In Europe, the right of revolution may be traced back to the Magna Carta, an English charter issued in 1215, that required the King to renounce certain rights and accept that his will could be bound by the law. It included a "security clause" that gave the right to a committee of barons to overrule the will of the King through force if needed. The Magna Carta directly influenced the development of parliamentary democracy and many constitutional documents, such as the United States Constitution. end quote
the application of foucault in the direction of a statism critique through spanos under shanahan's tutelage spread many dated misconceptions in the policy debate community about foucault's relation to constitutionality. the panopticon quickly became the buzzword for coopting foucault into the old anarchy counterplan under the pretense that law is bad. actually, the foucault argument is the legal conception of power as possessed is bad. don't think the judge is the site of power in punishment since the social conservatives have now created a massive machine for punishing individuals behind closed doors and outside the law. the purpose of the law is no longer justice to decide innocence or guilt but to reform the criminal. power is not possessed. it is diffused through various social agents that subvert the basis of constitutional law through extra-legal means.
your question has become: is the constitution inherently xenophobic and thereby problematic? you try to sever your question from anti-statism and the critique of governance but generic 19th century analysis lurks in your approach.
the better question is the one put forward by foucault which asks us to trace back the origins of english constitutional liberalism to the question: how can we use the least amount of government possible? this question leads back to roman questions on the individual as the one who becomes free through an art of living that needs little governance.
?Rather than a relatively coherent doctrine, rather than a politics pursuing a certain number of more or less clearly defined goals, I would be tempted to see in liberalism a form of critical reflection on governmental practice.

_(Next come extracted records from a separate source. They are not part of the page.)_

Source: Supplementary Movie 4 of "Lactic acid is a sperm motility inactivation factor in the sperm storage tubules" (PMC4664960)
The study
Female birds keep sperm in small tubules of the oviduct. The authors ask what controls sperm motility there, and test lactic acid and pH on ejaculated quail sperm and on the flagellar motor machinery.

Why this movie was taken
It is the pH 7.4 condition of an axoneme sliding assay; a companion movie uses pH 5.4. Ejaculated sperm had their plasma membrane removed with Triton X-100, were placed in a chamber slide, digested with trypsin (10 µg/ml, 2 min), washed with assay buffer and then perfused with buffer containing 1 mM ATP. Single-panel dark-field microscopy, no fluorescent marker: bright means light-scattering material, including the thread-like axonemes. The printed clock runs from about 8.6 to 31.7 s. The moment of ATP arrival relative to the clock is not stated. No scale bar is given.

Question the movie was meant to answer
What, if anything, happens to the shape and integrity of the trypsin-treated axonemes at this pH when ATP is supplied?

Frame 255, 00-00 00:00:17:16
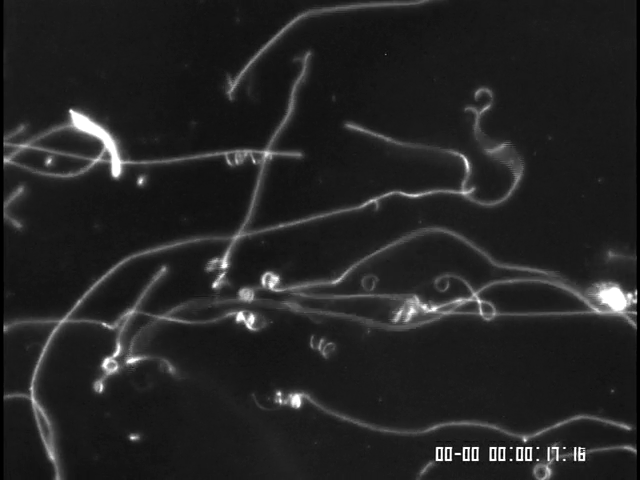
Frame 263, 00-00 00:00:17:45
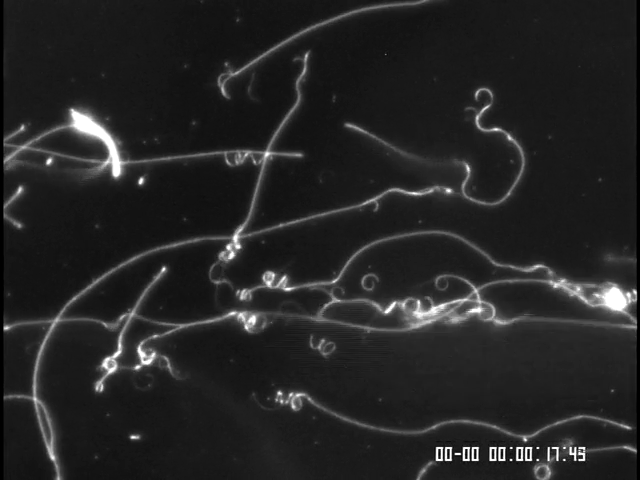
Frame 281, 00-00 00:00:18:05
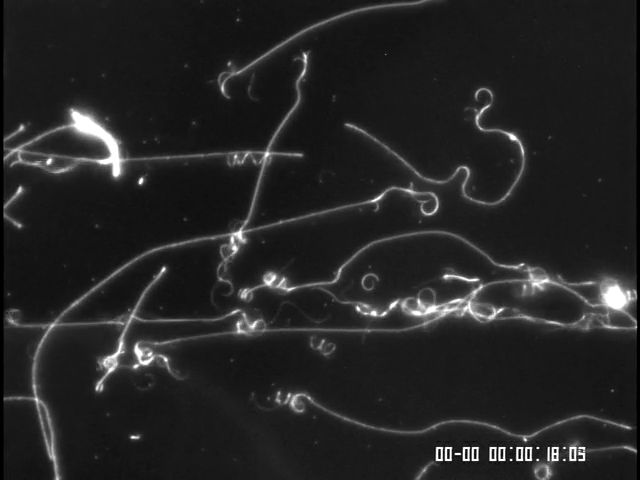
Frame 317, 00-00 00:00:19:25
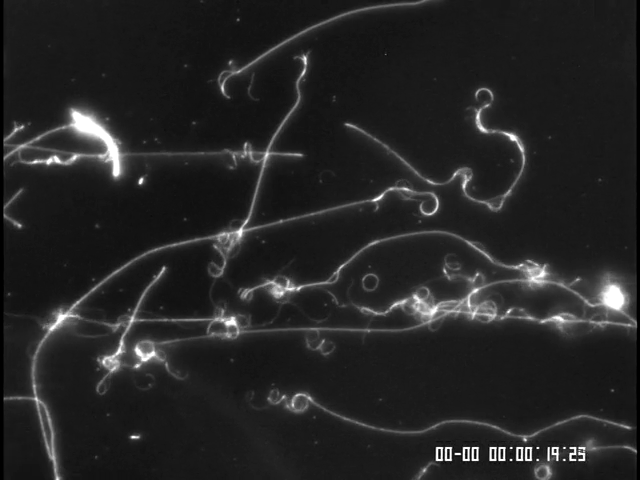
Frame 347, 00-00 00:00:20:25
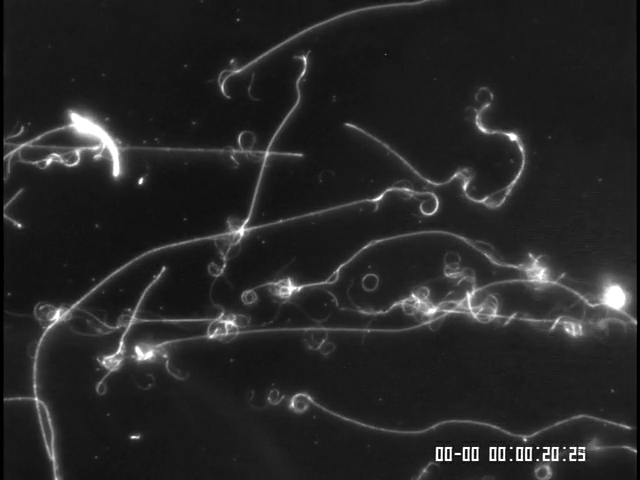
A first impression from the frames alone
The arch bends strongly first and splits lengthwise only several seconds later. Seen: the axoneme bows into a high smooth arch by about frame 257, remains largely one shaft, gains small side loops near its shoulder, then parts into a straighter and a looping strand at about frames 474-493. Known: sliding resisted by links produces bending. Inference: links may have survived at first, converting sliding to curvature, and later failed under strain. This would show the bend-to-split transition in one axoneme. Drag or end displacement could also have made the arch.

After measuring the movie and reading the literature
Arched sperm tail swept, then splits seconds later
During an ATP wash, one quail sperm tail core moved into an arch while other filaments across the field also moved, held that shape for about seven seconds, then split at its crown with a straight strand across the inside; fluid flow probably made the arch, but this was not tested directly.

Trypsin cuts the links holding an axoneme's doublet microtubules together; given ATP, dynein slides the doublets until the shaft falls apart. The first reader saw one axoneme arch and split only later, and read this as sliding turned first into bending and then, as links failed, into separation. The tests that would decide this (an ATP-free wash, dynein inhibition, a trypsin series) are not available, and the one that could be run, whether splitting follows curvature, gave nothing (rho -0.02).

The sequence itself is largely there, in 1 of 6 bent axonemes followed. The arch rises over about 0.3 s (frames 251-259), stays within a pixel to frame 471, then its crown opens, an inner strand moving 13 px inward by frame 493. That is about 7.2 s. Loops near the feet and shoulders begin much earlier, from about frames 280-391.

The cause of the arch is where the reading weakens. The field is still until frame 207, when filaments across it jump together. From then the strand already bows, out of focus, mostly 15-29 px wide against 4-6 px later. The second rise is again field-wide. At pH 5.4 a defocused axoneme is also moved into an arc and stays single (1 of 1). So a curve like this need not mean vigorous sliding. I favour flow and settling (about 65%). Against that, coiling starts in the same second, movements diverge after frame 253, and the projected length grows by about 20 px.

The late split happens in a quiet field and lasts to the end. A straight strand lies on the concave side while others loop outside. The arch scatters light like one axoneme, not two, though brightness is an uncertain guide. I infer ordinary sliding disintegration; forces were not measured. The S-shaped axoneme repeats the inner chord at one corner, but its hairpin frays without one. Four of 6 bent axonemes never split along the bend, and a nearly straight one falls apart.

The paper plots only the percentage of sliding axonemes. Sliding disintegration over seconds, with loops and after beating, is described in bull and sea urchin sperm (PMC4749303). What remains is one more case of known behaviour, and a caution: in this assay a bend should not be read as sliding until perfusion is controlled.

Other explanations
(a) First reader's version: sliding against surviving links bent the shaft, then links failed (about 20%). For: order of events, ATP at pH 7.4, coiling in the same second, possible length gain. Against: earlier out-of-focus bow, field-wide movement, shape frozen for about 7 s, similar arc at pH 5.4. The reader's own test, splitting where curvature peaked, came out null: Spearman rho -0.02, p 0.93 (19 bins); interior -0.17, p 0.52. It is weak because bins are not independent and curvature is noisy at the feet.
(b) Two axonemes lying together that come apart (about 10%). Against: integrated scatter 279, versus 310 and 373 for two other shafts, not double. Not decisive, as dark-field intensity varies with depth and angle.
(c) Flow pulled the strands apart at 471-493 (under 5%): no field-wide movement then.
(d) Focus or flash artefact for the split (under 2%): strands stay sharp and apart to frame 691.
The percentages under best explanation and here overlap where they concern different steps.

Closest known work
Nearest, opened (passages): PMC4749303. Bull sperm models beat, stop, then disintegrate by sliding, with extruded fibres forming loops; sea urchin axonemes with elastase take several seconds to fall apart, one still beating in the first frame. Same: bending activity before sliding disintegration, seconds-long course, loops. Different: active beating, other species. What is left as new is only the held arch in a quail axoneme whose crown opens with an inner chord (1 axoneme).
Also opened (passages):
- PMC4664960, the source: the same movie, reported as percentage sliding.
- PMC8048621, review: bundles leave first and later break into doublets; tension and compression on doublets; transverse force in the geometric clutch model. Fits a taut bundle leaving a bend; no held-arch chord in the passages read.
- PMC6249098, review: small interdoublet spacing changes in bent regions; ultrastructure, no disintegration.
Not opened: Satir & Matsuoka 1989 and Brokaw 2014, seen only as references in PMC8048621.

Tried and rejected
- Split onset against curvature along the arch: null, low power.
- Automatic centre lines on other axonemes wandered; not used, those axonemes were judged by eye.
- Brightness on lower and bottom-right filaments missed the filament (values about 7-9); not used.
- Optical flow as proof of drag: agrees at 207 and 249-253, diverges later; partial evidence only.
- A splice at 205-207: clock enlarged and found continuous with blended fields.
- Searches gave no avian or held-bend sliding record; open-licence titles and abstracts only.

That criticism can come from within or without, it can rely on this or that economic theory, or refer to this or that juridical system without any necessary and one-to-one connection. The question of liberalism, understood as the question of ?too much government,? was one of the constant dimensions of that recent European phenomenon, having appeared first in England, it seems, namely, ?political life.? Indeed, it is one of the constituent elements of it, if it is the case that political life exists when governmental practice is limited in its possible excess by the fact that it is the object of public debate as to its ?good or bad,? its ?too much or too little.? (Ethics: Subjectivity and Truth, Essential Works of Foucault, 1954-1984, volume 1, p. 77)
yes, the constitution including article 2 requiring natural born citizenship is important because it is potentially the greatest political tool for limiting the scope of government ever founded through public debate. this applies to all modern constitutions which have evolved from the magna carta as much our constitution.
finally, if article 2 is xenophobic because it excludes naturalized citizens like obama, then the only way to preserve the constitutional process that foucault finds so important is to amend the constitution through normal means and not de facto impose that standard through forgery and subversion which effectively places the president above the constitution and opens the door to a panoply of constitutional infringements. there is no good argument for correcting the "xenophobia" of the constitution through a process other than a constitutional amendment.